Wednesday, May 16, 2007

More Shopping




The picture above is of the ¥99 store a little further up the road from the East Gate of the Nakamiya campus. It stocks groceries, crockery, snacks, budget toiletries and practical domestic goods. It is popular amongst both native residents and foreign students, and boasts a convenient location next to the bus stop for buses towards Hirakata-shi Station. It offers hot cooked sweet potatoes at the check-out counter, which sit in an incubator being cooked until bought, the odour of which permeates the entire store. Due to its limited stock within each category of goods it offers, shoppers often spend only little time in this store. This results in the jingle played over the PA system being short and repetative, the lyrics: "shop, at Kyuu, at Kyuu, Kyuu Kyuu Kyuu!", 'kyuu' being Japanese for 'nine'. That is the 'Kyuu Kyuu store'.

The picture below shows a Lawson situated opposite the Kyuu Kyuu store.
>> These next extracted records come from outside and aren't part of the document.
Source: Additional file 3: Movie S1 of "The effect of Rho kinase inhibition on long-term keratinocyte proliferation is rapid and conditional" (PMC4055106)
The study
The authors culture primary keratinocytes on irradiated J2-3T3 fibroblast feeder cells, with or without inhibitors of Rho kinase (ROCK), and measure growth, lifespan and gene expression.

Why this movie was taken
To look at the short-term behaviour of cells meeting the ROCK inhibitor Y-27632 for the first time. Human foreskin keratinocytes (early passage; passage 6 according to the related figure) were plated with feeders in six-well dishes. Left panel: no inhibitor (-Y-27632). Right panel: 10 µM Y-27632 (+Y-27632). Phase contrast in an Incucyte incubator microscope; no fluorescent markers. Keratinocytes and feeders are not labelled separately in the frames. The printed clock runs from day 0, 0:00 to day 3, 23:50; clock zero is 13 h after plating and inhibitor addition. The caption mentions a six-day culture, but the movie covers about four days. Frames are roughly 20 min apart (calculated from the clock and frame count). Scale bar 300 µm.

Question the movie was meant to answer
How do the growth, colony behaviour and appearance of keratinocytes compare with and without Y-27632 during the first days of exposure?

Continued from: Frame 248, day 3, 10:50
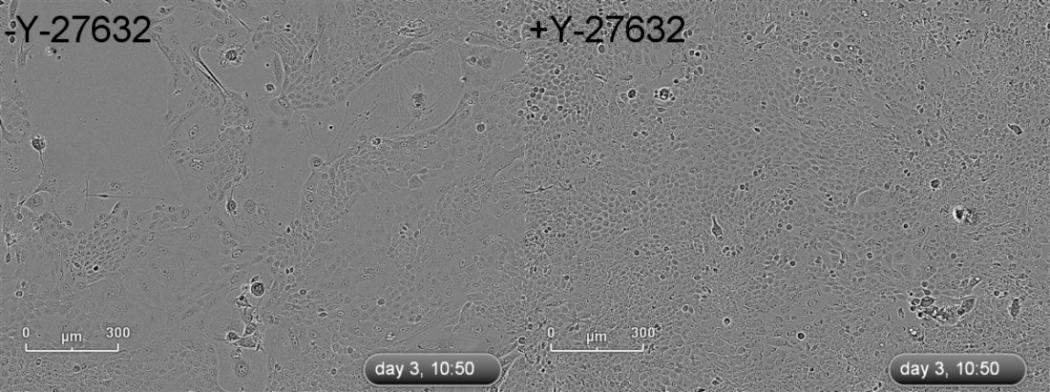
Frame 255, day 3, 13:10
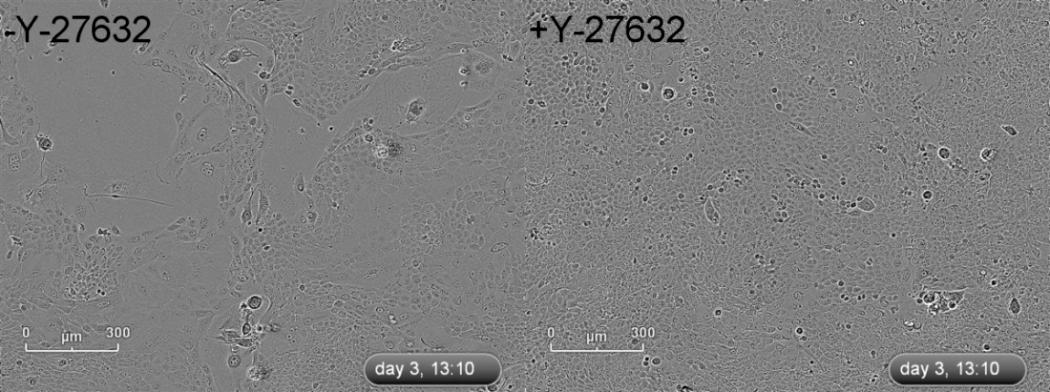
Keratinocytes in Y-27632 stay closed around large, probably feeder, cells that are losing their spread. In the close-up, the large flat cell shrinks from roughly 100 to 60 µm across, becoming a sharp-edged polygon by 12:30, which favours retraction over the overlap I suggested last time. The cluster of large granular cells draws together too, and a spindle cell nearer the middle shortens its tail and broadens. Crowding or failing adhesion could drive this, and ROCK inhibition need not abolish all contraction. An angular cell visible at 11:50 is probably the bright oval seen at its site by 12:30; it is still rounded at 13:10. Small dark cells, often paired, become more numerous in the sheet's centre, consistent with continuing division, although their tight clusters could include cells being extruded.

Untreated islands remain separated by bare dish, but the colony above the main dome pushes a pointed lobe into the cleft by 12:30, nearly bridging it. Rounded cells persist on the facing margin, so this is mainly migration, with division uncertain.

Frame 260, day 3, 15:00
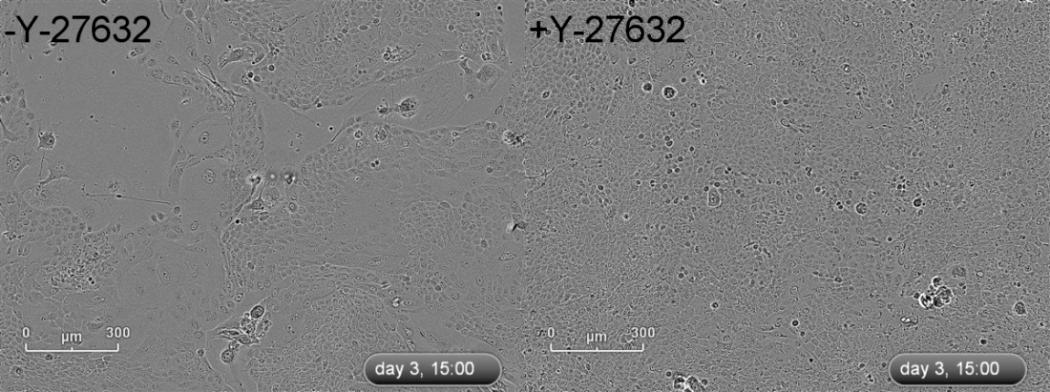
Large, probably feeder, cells trapped in the Y-27632 layer are losing their grip while the keratinocytes stay continuous around them. In the close-up, the granular group pulls in its sharp-edged extension by 13:50 and shrinks from roughly 150 to 100 µm across, becoming a cluster of rounded bodies by 14:20. Crowding, failing adhesion or death could drive this, and the retraction suggests that some contractility survives ROCK inhibition. The neighbouring oval cell loses its tail and rounds. A small bean-shaped cell is gone by 13:50, while the cell that had rounded up by 12:30 is still present then and gone by 14:20, probably by detachment after more than an hour of rounding, too long for a normal mitosis. A pair of large round bodies appears above the cluster at 14:20 but fades by 15:00, so division is uncertain. Small dark pairs still come and go, consistent with keratinocyte mitosis.

Untreated islands remain separate: the cleft above the main dome is still not bridged. Bright granular material on the dome's rim largely disappears by 13:30, again favouring shedding, and the stellate cell in the cleft gains an elongated neighbour by 14:40.

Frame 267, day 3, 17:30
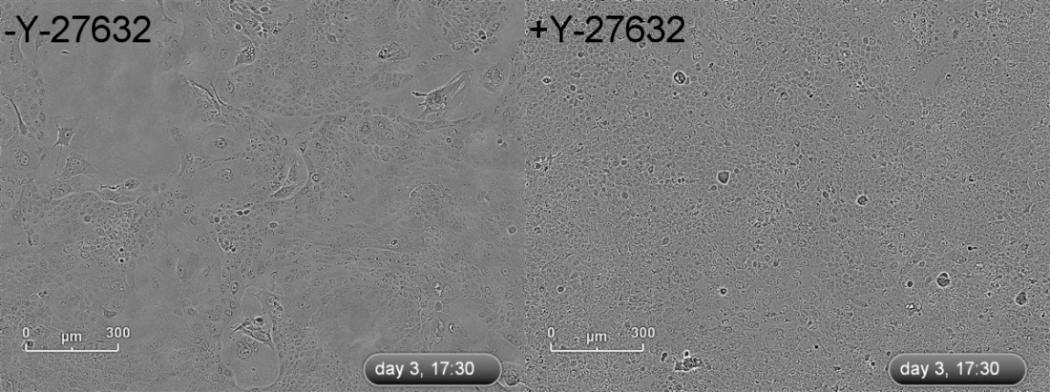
Loosely held cells come off both cultures at about the same time, while the Y-27632 epithelium stays closed. Until 17:00 its remnants loosen gradually: the granular cluster separates into about five round bodies, and blurred round bodies appear for single time points, so they are probably afloat. By 17:30 one cluster body remains, the dark round cell in the close-up is gone, and small dark cells are sharply reduced. Both fields also shift slightly, so the dish was probably handled, perhaps for a medium change; altered focus may hide some cells. Because mitotic cells grip weakly too, their loss does not distinguish division from death, and my earlier counts of dividing cells probably included loose ones. A smooth patch in the upper sheet becomes clearer, either a thin flat cell or a small gap.

Untreated islands lose most rim and cluster debris. In the cleft, a round cell extends a long tail from 15:40; at 17:30 a stellate, feeder-like cell lies there, re-spread or uncovered by detachment.

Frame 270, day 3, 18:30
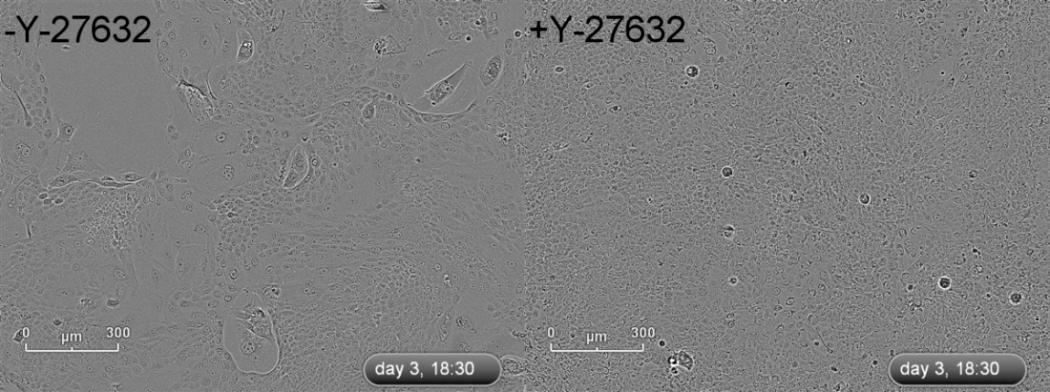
Keratinocytes in Y-27632 remain a closed sheet, and the rounded cells left on it become more compact. In the close-up, the largest one is lobed at 17:30, carries a smaller body on its flank at 17:50, draws out to a point by 18:10 and is a smaller, smooth sphere by 18:30. This fits a large bleb or attached fragment being taken in or lost better than division, since no equal daughters appear; a neighbour also becomes rounder. Small dark cells stay scarce an hour after the probable handling. Mitosis should replenish rounded cells within that time, so many I counted as dividing were probably loose, unless handling briefly slowed division.

Untreated feeder-like cells appear to re-spread: the spiky one above the main dome broadens into a granular spindle, and spindle cells line up along the lower-left colony's bare margin. This favours temporary retraction around handling, although sharper focus since 17:30 exaggerates the change. The islands advance little.

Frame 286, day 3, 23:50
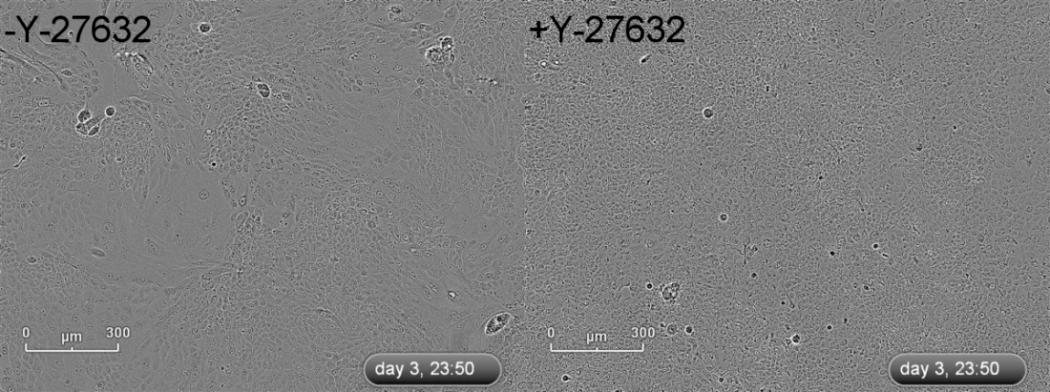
Untreated keratinocytes now close most of their remaining open space, while feeder-like cells lose their spread. The side margin of the upper bare area advances over 100 µm, narrowing the opening from roughly 400 to 200 µm by 22:10 and nearly sealing it by 23:50. The large flat cell near the bottom rounds into a granular body by 22:10 and is gone at the end, with keratinocytes where it lay. The flat pair near the top and the spindle cells along the margin also collapse into bright clumps. Crowding, failing adhesion or death could cause this. My picture of separate, barely advancing islands was therefore too static: growth without inhibitor lags but approaches confluence.

Keratinocytes in Y-27632 stay closed and more finely packed, consistent with greater accumulation, though seeding and immigration remain confounders. Two long-rounded cells vanish by 21:10 and 22:10 without leaving gaps, supporting detachment. Both fields drift upward similarly, so that shared movement is not evidence of sheet flow.

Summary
Keratinocytes divide, adhere and crawl as sheets on a feeder-conditioned surface. ROCK-driven myosin tension would normally help keep their colonies compact. At day 0, 0:00, 13 h into treatment, both cultures held small groups among stellate, probably feeder, cells, with more keratinocytes in the Y-27632 field. Untreated groups moved and merged as tight islands, while many treated groups strung out as loose chains until about day 1, 0:00. Treated groups then filled in, formed pavements by day 1, 12:10, and joined as streaming sheets on day 2. Those sheets retreated and re-advanced before closing around day 3, 0:00 to 3:00, then packed more finely. Untreated colonies, often with small-celled rims around flat interiors, spread slowly and closed most remaining space only by day 3, 23:50. Probable feeders were displaced, trapped, rounded up and lost in both cultures. Y-27632, probably through lowered ROCK activity, thus loosened early cohesion without preventing collective movement or a closed epithelium.

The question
The movie answers partly. Y-27632-treated keratinocytes cover the field about a day earlier: they are extensive at day 2, 9:20 and essentially closed at day 3, 3:10, when untreated islands still border bare dish. At day 3, 23:50 treated cells are small, uniform and densely packed; untreated cells nearly fill the field but vary more in size. Colonies begin looser with inhibitor, then merge into flowing sheets. Faster growth is likely, but the treated field started denser, gained immigrants and is only one field. In other work on foreskin keratinocytes, Y-27632 improves early attachment and cell-cycle progression, partly through targets besides ROCK (PMC10508688), so both a head start and faster division are plausible. Division, survival, attachment and migration cannot be separated here, and rounded cells proved unreliable as mitoses. Lifespan and gene expression are not addressed.

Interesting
First, treated sheets reverse and decompress: the lower mass leaves bare dish by day 2, 15:30 and returns by 22:10, while a zone of tightly packed cells travels through the upper sheet farther than the cells themselves move. Lower tension may keep the epithelium fluid. The movement is certain, the cause is not. Density-matched cultures, flow tracking and myosin and E-cadherin imaging, with blebbistatin for comparison, would test it.

Second, untreated colonies contain large, flat cells inside small-celled rims from day 1, 12:10, whereas the treated layer ends uniform. Y-27632 may delay differentiation; trapped feeders or lower density could also explain the flat cells. My confidence is moderate. Involucrin or keratin 10 staining with EdU and a feeder label would test it.

Third, probable feeders round up and vanish as keratinocytes close around them, in treated cultures (day 3, 13:10 to 17:30) and untreated ones (by day 3, 23:50). Crowding may detach them independently of ROCK, although irradiation could kill them anyway, and probable handling of the dish near day 3, 17:30 cleared loose cells from both. My confidence is low to moderate. Labelled feeders with a caspase reporter, cultured with and without keratinocytes, would separate these.

The rival to 7/11 as the most dominant 'konbini', Lawson offers fried meats and carbohydrates, and 'dango', a type of handheld Japanese dumpling, available with a variety of fillings including curry.



While Lawson and the Kyuu Kyuu store have their own variety of fast food flavours, it is naturally 7/11 that takes the crown with its 'oden', vegetables that sit stewing in a hot broth in front of the counter and gently release their flavourful steam into the rest of the shop. This combined with their own brand of fried food makes 7/11 the ultimate fast food solution for many a customer. Unfortunately it is 7/11 company policy that no photos be taken inside the premises by customers, according to the till workers of the Shiminbyouinmae, Hirakata branch, and are very quick to stop people from taking photgraphs of their oden.